Thanks for your input.
Chicago area, Illinois, USA
Certified PMC Instructor @E_Luther
My ringmaking classes at high schools are my most recent experience,
so I’ll say what I do there. I do the pretty much same with all other
students. I do a practical session before much theory.
Imagine the ring is set up ready to solder the joint. As we all
know the joint is tight so little if any light can be seen when you
hold it up to a window and peer closely.
I get each student to lay their ring down on its side on a fairly
clean and smooth soldering board, and ask each to take a little
square of solder (that I’d cut up) and place it under the joint, so
that both sides of the join are touching the solder.
(They usually get this right, as it’s not so hard to do. Those that
don’t will see their solder run up the hottest side of the joint).
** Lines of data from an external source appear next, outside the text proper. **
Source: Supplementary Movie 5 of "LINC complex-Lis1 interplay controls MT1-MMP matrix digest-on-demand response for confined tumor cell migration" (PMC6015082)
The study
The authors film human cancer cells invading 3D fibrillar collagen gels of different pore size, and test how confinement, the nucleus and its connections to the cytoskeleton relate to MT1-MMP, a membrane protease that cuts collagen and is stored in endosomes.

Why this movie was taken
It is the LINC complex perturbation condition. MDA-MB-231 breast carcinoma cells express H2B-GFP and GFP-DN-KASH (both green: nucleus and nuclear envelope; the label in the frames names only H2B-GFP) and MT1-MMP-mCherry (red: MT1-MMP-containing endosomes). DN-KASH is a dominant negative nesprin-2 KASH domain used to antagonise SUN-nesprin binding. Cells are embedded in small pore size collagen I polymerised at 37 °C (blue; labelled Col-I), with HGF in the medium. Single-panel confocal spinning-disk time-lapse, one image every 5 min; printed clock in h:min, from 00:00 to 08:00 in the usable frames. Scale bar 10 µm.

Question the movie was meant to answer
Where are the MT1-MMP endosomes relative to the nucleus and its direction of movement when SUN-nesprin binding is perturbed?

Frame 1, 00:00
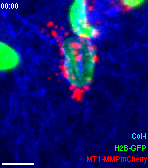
These MDA-MB-231 cells face a mechanical problem: the nucleus is their largest, stiffest part, and the pores of this fibrillar collagen are small. Cytoplasm can squeeze through such gaps, but the nucleus must either deform or have fibres cut ahead of it. MT1-MMP does the cutting once endosomes, carried along microtubules by motors, deliver it to the cell surface. The LINC complex couples nucleus to cytoskeleton: SUN proteins in the inner nuclear membrane bind nesprins in the outer one, which engage actin and microtubule motors. DN-KASH should occupy SUN and displace endogenous nesprins, testing whether this linkage positions the endosomes relative to the advancing nucleus.

The central cell begins with an elongated nucleus, about 15 by 10 µm, consistent with confinement or polarity. Its MT1-MMP endosomes are not confined to one side: a dense cluster caps one nuclear pole, others line a flank or lie over or under the nucleus, and a looser group extends past the opposite end, probably into a protrusion. A neighbour's brighter nucleus abuts that end, so some endosomes there may be the neighbour's. H2B and DN-KASH share the GFP signal, so brightness cannot report DN-KASH dose. One frame gives no direction of movement, so the capped pole cannot yet be called front or rear.

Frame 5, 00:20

Then they each hold the torch and aim it at the joint. I flux it
up (‘what’s that for?’) explaining that as the sterling silver heats
up it discolours, so flux keeps it clean.
As the ring gets hot I ask them to check the heat is eavenly hot on
both sides of the join.
When the solder melts, the ring can be seen to drop down
slightly, and the molten solder runs up the join.
The ring dropping is a bonus, those that are real beginners get a
kick out of seeing this.
That’s it. Question time.
B r i a n A d a m
N E W Z E A L A N D
Elaine - I took my first class in jewelry making in 1967. My
professor was a former student of Kenneth Winebrenner’s (JEWELRY
MAKING AS AN ART EXPRESSION), so the method which I learned, and use
with my own students, is at least half a century old.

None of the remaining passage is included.